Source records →
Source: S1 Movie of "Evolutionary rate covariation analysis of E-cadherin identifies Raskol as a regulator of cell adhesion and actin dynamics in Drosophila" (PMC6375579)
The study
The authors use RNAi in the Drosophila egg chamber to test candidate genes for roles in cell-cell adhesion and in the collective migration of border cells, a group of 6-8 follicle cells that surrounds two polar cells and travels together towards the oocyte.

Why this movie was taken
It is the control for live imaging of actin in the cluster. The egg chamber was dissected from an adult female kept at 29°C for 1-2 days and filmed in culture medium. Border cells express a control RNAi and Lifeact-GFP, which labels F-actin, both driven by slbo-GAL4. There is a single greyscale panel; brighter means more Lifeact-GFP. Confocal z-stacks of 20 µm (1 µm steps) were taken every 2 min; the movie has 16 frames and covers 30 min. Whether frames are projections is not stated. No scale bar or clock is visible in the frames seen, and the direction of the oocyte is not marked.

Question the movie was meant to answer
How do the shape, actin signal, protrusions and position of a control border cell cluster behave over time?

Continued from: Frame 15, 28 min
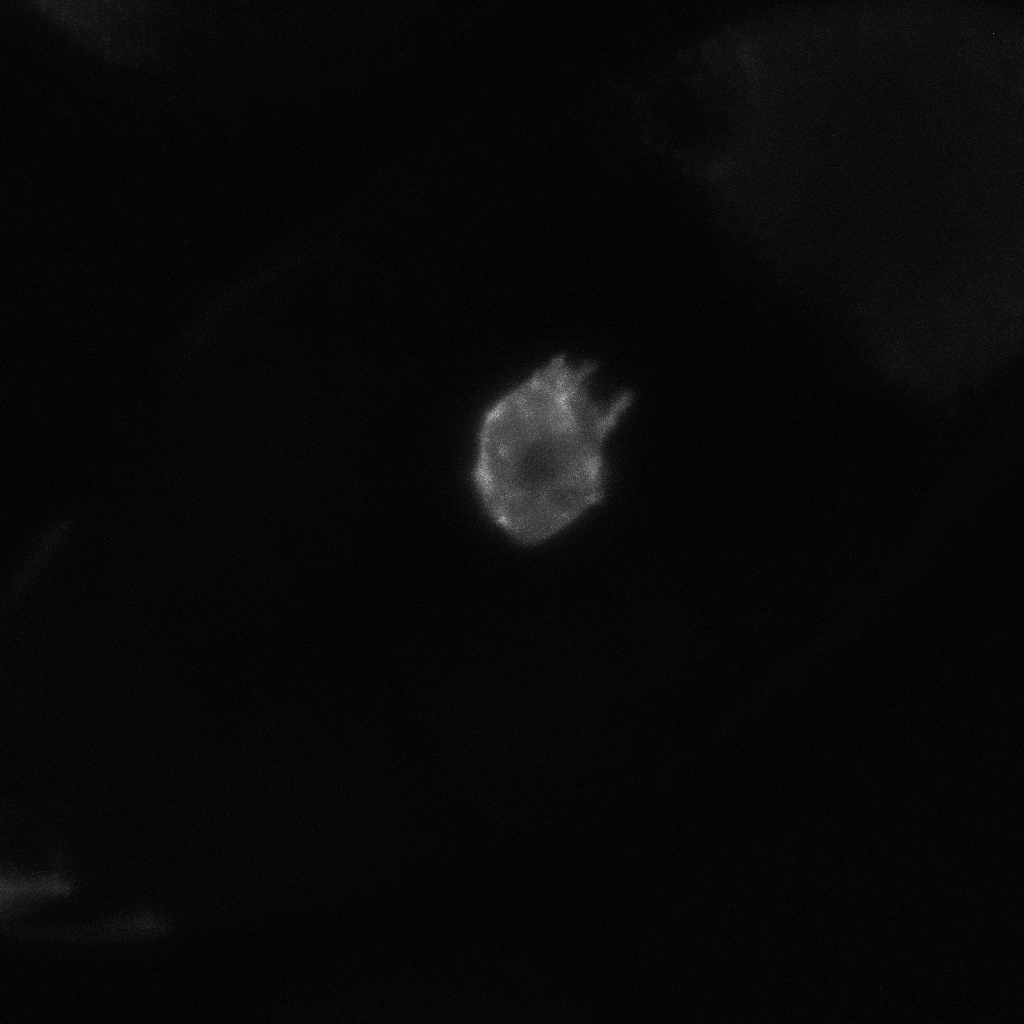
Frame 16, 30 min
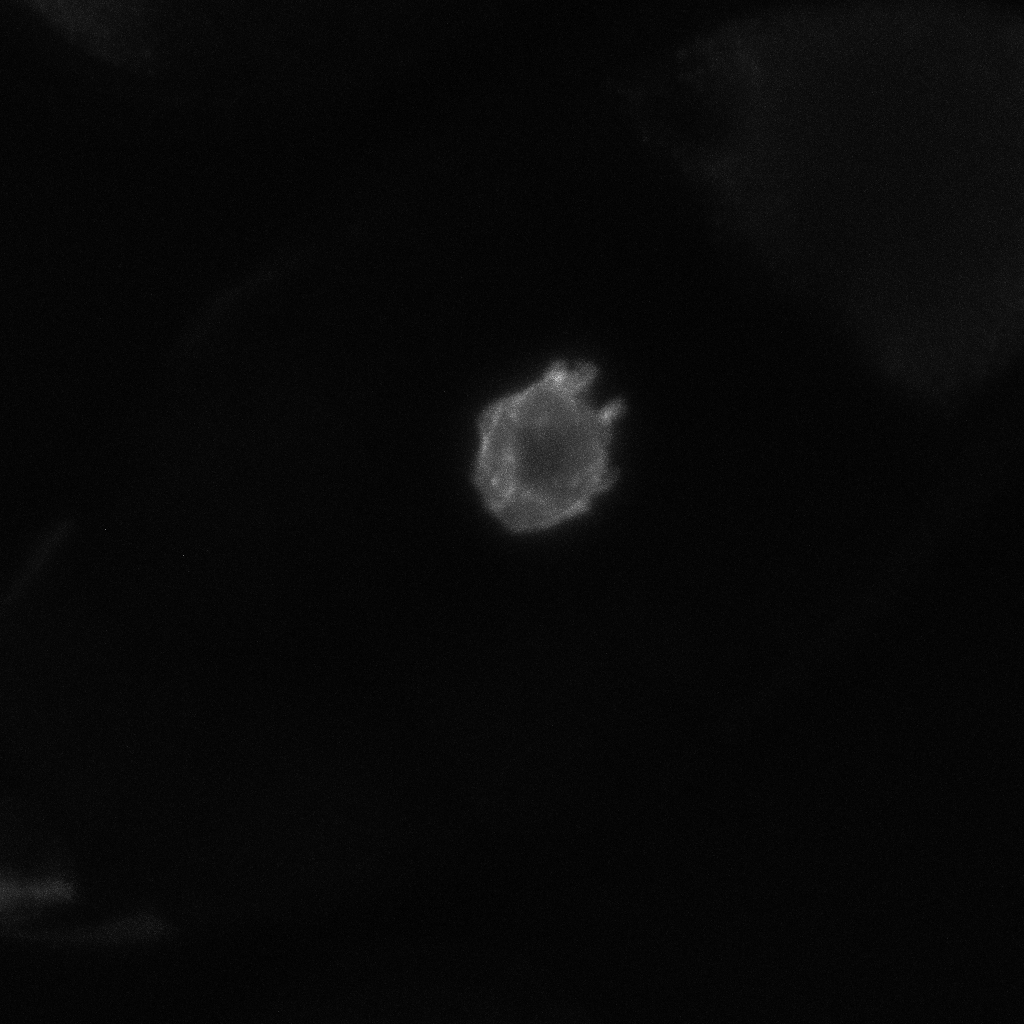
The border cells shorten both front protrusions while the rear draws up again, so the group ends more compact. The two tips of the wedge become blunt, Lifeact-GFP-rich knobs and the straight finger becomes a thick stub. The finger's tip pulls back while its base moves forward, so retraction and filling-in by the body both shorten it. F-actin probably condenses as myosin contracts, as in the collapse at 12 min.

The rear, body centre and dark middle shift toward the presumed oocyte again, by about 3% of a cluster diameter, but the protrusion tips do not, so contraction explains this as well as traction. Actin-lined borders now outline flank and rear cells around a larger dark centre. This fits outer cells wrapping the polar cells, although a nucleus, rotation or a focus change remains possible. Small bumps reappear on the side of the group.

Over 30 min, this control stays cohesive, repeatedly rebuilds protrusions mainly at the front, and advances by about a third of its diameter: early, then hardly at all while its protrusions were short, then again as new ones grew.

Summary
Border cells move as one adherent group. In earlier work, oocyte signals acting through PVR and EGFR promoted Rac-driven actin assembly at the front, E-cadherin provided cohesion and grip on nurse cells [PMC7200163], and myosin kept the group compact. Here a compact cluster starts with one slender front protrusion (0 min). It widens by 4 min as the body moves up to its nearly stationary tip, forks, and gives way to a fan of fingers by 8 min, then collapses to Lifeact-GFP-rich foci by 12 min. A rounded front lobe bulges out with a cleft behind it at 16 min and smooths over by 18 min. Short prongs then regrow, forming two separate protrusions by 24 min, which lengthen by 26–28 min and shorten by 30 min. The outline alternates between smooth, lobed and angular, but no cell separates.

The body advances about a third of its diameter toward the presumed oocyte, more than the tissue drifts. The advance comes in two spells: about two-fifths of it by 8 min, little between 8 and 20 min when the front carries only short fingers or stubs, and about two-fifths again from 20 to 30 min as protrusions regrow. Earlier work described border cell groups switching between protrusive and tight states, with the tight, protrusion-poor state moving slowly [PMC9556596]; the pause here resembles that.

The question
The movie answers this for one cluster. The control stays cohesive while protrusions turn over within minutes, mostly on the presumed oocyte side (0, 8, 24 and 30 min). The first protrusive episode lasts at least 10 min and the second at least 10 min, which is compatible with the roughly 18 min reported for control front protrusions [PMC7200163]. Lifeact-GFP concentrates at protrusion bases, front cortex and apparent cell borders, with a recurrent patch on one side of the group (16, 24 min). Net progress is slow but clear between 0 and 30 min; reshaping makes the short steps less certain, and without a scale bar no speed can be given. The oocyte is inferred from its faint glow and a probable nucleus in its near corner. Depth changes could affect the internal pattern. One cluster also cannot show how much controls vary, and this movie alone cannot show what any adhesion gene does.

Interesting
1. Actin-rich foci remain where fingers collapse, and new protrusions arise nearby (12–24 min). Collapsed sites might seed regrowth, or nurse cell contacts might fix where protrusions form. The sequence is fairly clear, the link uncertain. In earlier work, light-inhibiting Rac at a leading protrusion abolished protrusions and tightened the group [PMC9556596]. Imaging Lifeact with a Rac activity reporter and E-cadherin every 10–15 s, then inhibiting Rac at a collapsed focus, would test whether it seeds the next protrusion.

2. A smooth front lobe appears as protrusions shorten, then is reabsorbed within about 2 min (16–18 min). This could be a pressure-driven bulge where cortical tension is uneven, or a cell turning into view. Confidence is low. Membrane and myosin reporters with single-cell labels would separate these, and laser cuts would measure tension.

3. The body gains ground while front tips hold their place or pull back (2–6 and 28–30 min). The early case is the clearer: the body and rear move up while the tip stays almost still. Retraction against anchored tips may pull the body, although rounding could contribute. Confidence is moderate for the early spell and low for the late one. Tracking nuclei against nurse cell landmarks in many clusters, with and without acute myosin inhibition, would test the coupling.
* * *
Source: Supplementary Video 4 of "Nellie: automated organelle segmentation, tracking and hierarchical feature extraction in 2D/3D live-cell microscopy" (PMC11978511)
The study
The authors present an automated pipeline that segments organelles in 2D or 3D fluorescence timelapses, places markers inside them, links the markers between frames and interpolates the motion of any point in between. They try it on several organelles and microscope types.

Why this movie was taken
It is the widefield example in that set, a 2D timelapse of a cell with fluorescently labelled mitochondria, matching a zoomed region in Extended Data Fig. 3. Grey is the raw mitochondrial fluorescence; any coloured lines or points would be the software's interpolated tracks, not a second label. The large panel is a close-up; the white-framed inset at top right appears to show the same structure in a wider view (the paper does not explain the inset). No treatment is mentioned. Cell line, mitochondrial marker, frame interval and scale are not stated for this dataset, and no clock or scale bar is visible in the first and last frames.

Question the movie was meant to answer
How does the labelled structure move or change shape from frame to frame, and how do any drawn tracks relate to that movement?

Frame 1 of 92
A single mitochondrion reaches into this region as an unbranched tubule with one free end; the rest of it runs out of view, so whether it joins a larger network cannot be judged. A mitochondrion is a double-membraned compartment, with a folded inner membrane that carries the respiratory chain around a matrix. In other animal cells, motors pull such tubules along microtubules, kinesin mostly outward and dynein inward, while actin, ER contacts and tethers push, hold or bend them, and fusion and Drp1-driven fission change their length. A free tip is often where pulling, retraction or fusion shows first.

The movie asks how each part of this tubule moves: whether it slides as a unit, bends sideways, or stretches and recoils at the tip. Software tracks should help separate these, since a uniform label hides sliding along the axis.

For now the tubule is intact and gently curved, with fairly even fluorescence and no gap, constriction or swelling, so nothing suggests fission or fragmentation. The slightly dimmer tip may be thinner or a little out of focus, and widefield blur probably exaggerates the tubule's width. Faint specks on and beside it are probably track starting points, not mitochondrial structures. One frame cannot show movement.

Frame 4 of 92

Your task →
Scan the data above, find each line with "live", and copy it.

Reply to the task →
It is the control for live imaging of actin in the cluster. The egg chamber was dissected from an adult female kept at 29°C for 1-2 days and filmed in culture medium. Border cells express a control RNAi and Lifeact-GFP, which labels F-actin, both driven by slbo-GAL4. There is a single greyscale panel; brighter means more Lifeact-GFP. Confocal z-stacks of 20 µm (1 µm steps) were taken every 2 min; the movie has 16 frames and covers 30 min. Whether frames are projections is not stated. No scale bar or clock is visible in the frames seen, and the direction of the oocyte is not marked.
Source: Supplementary Video 4 of "Nellie: automated organelle segmentation, tracking and hierarchical feature extraction in 2D/3D live-cell microscopy" (PMC11978511)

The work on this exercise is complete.